1962 painting by Andy Warhol

Coca-Cola (4), also known as Large Coca-Cola, is a pop art painting by Andy Warhol. He completed the painting in 1962 as a part of a wider collection of Coca-Cola themed paintings, including Coca-Cola (3) and Green Coca-Cola Bottles, also completed in the early to mid-1960s.

The painting is of a large black and white Coke bottle, made of acrylic, pencil and Letraset on canvas. Coca-Cola (4) is almost a foot taller than the 6-foot Coca-Cola (3).

==Ownership==
Coca-Cola (4) was purchased nearly immediately after its creation by art patrons Mr. and Mrs. Melvin Hirsh of Beverly Hills. It was acquired from Irving Blum's Ferus Gallery, the site of Andy Warhol's first solo exhibition, the Campbell's Soup Can show in 1964.
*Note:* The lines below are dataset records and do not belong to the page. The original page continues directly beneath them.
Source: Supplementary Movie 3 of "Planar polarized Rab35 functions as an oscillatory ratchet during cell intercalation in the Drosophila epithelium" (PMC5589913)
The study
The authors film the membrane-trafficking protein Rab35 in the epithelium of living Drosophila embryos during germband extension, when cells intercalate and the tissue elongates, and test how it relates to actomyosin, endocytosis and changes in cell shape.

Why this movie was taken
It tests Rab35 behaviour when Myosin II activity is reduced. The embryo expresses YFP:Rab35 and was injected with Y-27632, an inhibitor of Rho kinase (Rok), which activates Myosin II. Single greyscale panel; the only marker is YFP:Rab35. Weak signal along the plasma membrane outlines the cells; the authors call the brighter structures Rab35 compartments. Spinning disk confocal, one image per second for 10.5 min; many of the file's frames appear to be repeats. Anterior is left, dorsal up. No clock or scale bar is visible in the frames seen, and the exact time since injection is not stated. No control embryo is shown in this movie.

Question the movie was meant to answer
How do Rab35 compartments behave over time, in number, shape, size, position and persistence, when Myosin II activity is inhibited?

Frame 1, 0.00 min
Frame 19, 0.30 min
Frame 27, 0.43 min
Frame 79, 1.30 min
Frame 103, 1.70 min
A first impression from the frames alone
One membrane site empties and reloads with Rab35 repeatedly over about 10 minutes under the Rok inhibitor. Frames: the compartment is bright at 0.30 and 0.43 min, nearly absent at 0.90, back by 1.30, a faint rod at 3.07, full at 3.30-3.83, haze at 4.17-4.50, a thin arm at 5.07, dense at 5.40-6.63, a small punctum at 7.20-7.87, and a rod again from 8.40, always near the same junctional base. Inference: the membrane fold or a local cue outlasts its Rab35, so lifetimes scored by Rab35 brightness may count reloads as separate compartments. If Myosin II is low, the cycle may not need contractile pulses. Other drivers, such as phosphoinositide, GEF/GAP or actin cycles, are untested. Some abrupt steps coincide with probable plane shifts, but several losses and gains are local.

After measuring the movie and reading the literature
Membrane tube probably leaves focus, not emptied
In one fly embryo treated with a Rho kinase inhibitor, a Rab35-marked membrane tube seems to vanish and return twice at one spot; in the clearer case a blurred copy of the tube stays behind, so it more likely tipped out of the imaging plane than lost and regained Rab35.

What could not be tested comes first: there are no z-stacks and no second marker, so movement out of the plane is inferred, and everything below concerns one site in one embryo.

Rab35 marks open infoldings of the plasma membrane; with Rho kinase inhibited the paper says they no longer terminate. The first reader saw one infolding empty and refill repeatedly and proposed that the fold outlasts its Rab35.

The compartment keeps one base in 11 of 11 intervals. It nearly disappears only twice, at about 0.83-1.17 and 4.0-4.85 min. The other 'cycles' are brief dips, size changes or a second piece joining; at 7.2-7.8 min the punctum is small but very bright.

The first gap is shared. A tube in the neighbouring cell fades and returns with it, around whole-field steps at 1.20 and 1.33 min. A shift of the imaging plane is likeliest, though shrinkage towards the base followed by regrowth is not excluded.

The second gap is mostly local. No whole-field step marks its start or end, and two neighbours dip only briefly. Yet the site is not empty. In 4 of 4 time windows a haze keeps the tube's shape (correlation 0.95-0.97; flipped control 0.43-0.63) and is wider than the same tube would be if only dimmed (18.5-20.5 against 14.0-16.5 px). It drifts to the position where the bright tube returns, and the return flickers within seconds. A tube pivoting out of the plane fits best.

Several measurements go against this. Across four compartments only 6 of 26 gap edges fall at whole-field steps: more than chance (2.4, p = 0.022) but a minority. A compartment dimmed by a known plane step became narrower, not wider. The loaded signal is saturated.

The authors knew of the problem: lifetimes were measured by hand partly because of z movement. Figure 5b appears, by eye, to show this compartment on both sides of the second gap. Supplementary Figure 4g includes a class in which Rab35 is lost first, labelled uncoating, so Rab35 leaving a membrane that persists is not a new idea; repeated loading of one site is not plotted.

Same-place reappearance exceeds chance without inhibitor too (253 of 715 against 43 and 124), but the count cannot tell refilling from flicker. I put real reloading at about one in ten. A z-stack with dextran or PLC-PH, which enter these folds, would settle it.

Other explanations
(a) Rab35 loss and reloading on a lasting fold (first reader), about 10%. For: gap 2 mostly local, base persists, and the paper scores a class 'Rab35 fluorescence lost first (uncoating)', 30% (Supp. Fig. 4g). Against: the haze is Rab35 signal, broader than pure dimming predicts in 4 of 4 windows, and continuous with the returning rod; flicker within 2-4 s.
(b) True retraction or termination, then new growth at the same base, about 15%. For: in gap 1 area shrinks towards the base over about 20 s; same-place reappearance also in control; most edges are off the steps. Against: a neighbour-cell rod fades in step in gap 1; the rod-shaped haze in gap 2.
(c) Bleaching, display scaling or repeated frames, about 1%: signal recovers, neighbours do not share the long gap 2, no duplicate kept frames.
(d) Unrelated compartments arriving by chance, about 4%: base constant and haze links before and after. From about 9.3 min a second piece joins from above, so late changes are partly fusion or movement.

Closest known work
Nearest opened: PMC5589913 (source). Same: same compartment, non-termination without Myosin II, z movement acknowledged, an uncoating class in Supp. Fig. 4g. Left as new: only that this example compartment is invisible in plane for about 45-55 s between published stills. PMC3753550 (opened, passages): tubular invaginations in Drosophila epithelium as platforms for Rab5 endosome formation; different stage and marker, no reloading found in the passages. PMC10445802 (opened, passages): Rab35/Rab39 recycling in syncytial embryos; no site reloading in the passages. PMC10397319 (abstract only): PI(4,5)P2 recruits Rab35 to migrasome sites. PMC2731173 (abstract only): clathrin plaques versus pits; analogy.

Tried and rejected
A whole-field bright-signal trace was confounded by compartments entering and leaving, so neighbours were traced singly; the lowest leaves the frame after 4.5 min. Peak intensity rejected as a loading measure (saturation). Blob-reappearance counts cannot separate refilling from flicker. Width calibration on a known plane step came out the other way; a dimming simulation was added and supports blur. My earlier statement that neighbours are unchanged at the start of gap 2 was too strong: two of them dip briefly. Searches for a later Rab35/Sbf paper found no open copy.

It was given to Christie's in New York in 1983, and was then acquired by Sotheby's auction house.

The painting sold for $35.36 million in 2010, surpassing its original estimate of $25 million. Upon its purchase, Sotheby’s said Coca-Cola (4) “is a landmark in the artist’s creation of his pop art style." The buyer of the painting was hedge fund manager Stephen A. Cohen.

==Coca-Cola art origins==
Warhol's Coca-Cola art started in the 1950s with a drawing of a Coke bottle next to a pair of legs. His attention was turned to the pop art movement in the 60s, as well, with pop paintings based on comics and ads. Warhol tore out Coca-Cola ads from magazines to use them in collages. Coca-Cola (2) was pivotal in Warhol's style transition from hand-painted pieces to silkscreens, with a composition first sketched in black and gray, then hand painted, as a blend of pop abstraction.
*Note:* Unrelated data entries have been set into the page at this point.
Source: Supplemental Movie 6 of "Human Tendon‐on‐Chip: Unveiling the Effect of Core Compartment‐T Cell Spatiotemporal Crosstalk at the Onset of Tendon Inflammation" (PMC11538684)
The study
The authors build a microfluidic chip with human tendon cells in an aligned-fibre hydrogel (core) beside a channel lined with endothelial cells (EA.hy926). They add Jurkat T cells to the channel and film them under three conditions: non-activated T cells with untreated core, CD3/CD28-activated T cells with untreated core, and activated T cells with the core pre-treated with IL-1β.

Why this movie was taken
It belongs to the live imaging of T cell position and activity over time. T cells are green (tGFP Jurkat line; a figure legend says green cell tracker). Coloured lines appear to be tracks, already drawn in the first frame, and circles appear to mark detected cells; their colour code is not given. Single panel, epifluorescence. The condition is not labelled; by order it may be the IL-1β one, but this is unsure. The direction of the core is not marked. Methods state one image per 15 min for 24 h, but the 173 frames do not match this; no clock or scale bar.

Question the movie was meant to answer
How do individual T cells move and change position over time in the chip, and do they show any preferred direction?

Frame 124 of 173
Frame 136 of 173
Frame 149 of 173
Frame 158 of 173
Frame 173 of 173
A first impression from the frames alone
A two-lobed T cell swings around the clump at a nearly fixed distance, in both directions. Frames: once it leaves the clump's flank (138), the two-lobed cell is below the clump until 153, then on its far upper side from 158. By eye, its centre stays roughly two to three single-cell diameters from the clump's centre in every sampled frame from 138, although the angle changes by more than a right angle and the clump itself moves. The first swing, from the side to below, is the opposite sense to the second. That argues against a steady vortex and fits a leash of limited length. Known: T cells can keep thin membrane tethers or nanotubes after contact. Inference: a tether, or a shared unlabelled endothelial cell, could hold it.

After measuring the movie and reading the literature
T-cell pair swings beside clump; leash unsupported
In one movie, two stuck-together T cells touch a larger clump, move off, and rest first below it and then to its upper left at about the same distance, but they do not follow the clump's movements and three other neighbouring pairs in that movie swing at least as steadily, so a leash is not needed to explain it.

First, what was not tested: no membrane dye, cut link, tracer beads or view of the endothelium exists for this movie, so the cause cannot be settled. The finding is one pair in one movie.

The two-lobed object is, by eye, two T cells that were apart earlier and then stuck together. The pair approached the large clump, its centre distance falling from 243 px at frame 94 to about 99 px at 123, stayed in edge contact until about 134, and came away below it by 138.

In Warhol's 1975 book, The Philosophy of Andy Warhol, he said, “You can be watching TV and see Coca-Cola, and you know that the President drinks Coke, Liz Taylor drinks Coke, and just think, you can drink Coke, too. A Coke is a Coke and no amount of money can get you a better Coke than the one the bum on the corner is drinking. All the Cokes are the same and all the Cokes are good. Liz Taylor knows it, the President knows it, the bum knows it, and you know it."

Coca-Cola (4) differs from the first two in the series, Coca-Cola (1) and Coca-Cola (2) because it has less of a free-hand style, thanks to the use of Letraset letters for the patent notice located on the front of the bottle.